> Study material

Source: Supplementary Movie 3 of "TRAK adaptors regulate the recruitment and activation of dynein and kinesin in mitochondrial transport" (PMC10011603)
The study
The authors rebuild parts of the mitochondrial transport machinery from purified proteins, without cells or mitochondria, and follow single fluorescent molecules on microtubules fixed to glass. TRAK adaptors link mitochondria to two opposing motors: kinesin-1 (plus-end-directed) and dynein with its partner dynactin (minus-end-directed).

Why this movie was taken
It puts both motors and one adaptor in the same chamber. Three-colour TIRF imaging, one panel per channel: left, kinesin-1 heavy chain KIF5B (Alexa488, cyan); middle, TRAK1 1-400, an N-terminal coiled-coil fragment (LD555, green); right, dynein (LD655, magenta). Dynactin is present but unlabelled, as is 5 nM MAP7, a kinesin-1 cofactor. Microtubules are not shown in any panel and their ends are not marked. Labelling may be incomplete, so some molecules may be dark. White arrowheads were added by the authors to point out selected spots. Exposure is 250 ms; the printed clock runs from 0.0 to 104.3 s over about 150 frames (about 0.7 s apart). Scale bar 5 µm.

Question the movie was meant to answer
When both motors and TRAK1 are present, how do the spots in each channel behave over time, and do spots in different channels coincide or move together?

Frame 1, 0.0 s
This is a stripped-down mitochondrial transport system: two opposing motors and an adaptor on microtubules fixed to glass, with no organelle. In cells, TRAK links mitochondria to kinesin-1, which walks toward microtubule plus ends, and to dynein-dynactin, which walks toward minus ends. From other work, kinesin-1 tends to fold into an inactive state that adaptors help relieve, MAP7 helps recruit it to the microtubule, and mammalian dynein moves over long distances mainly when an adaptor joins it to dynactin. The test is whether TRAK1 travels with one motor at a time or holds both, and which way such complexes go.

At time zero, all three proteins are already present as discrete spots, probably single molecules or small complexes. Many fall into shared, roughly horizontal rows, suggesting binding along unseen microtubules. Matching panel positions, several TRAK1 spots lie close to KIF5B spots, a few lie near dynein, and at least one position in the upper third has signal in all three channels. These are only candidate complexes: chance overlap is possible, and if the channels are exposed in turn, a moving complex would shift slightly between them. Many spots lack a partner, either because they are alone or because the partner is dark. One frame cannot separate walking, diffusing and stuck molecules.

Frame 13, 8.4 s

> Directions for this task
Copy every record once more, exactly as given.

> Response to the exercise
Source: Supplementary Movie 3 of "TRAK adaptors regulate the recruitment and activation of dynein and kinesin in mitochondrial transport" (PMC10011603)
The study
The authors rebuild parts of the mitochondrial transport machinery from purified proteins, without cells or mitochondria, and follow single fluorescent molecules on microtubules fixed to glass. TRAK adaptors link mitochondria to two opposing motors: kinesin-1 (plus-end-directed) and dynein with its partner dynactin (minus-end-directed).

Why this movie was taken
It puts both motors and one adaptor in the same chamber. Three-colour TIRF imaging, one panel per channel: left, kinesin-1 heavy chain KIF5B (Alexa488, cyan); middle, TRAK1 1-400, an N-terminal coiled-coil fragment (LD555, green); right, dynein (LD655, magenta). Dynactin is present but unlabelled, as is 5 nM MAP7, a kinesin-1 cofactor. Microtubules are not shown in any panel and their ends are not marked. Labelling may be incomplete, so some molecules may be dark. White arrowheads were added by the authors to point out selected spots. Exposure is 250 ms; the printed clock runs from 0.0 to 104.3 s over about 150 frames (about 0.7 s apart). Scale bar 5 µm.

Question the movie was meant to answer
When both motors and TRAK1 are present, how do the spots in each channel behave over time, and do spots in different channels coincide or move together?

Frame 1, 0.0 s
This is a stripped-down mitochondrial transport system: two opposing motors and an adaptor on microtubules fixed to glass, with no organelle. In cells, TRAK links mitochondria to kinesin-1, which walks toward microtubule plus ends, and to dynein-dynactin, which walks toward minus ends. From other work, kinesin-1 tends to fold into an inactive state that adaptors help relieve, MAP7 helps recruit it to the microtubule, and mammalian dynein moves over long distances mainly when an adaptor joins it to dynactin. The test is whether TRAK1 travels with one motor at a time or holds both, and which way such complexes go.

At time zero, all three proteins are already present as discrete spots, probably single molecules or small complexes. Many fall into shared, roughly horizontal rows, suggesting binding along unseen microtubules. Matching panel positions, several TRAK1 spots lie close to KIF5B spots, a few lie near dynein, and at least one position in the upper third has signal in all three channels. These are only candidate complexes: chance overlap is possible, and if the channels are exposed in turn, a moving complex would shift slightly between them. Many spots lack a partner, either because they are alone or because the partner is dark. One frame cannot separate walking, diffusing and stuck molecules.

Frame 13, 8.4 s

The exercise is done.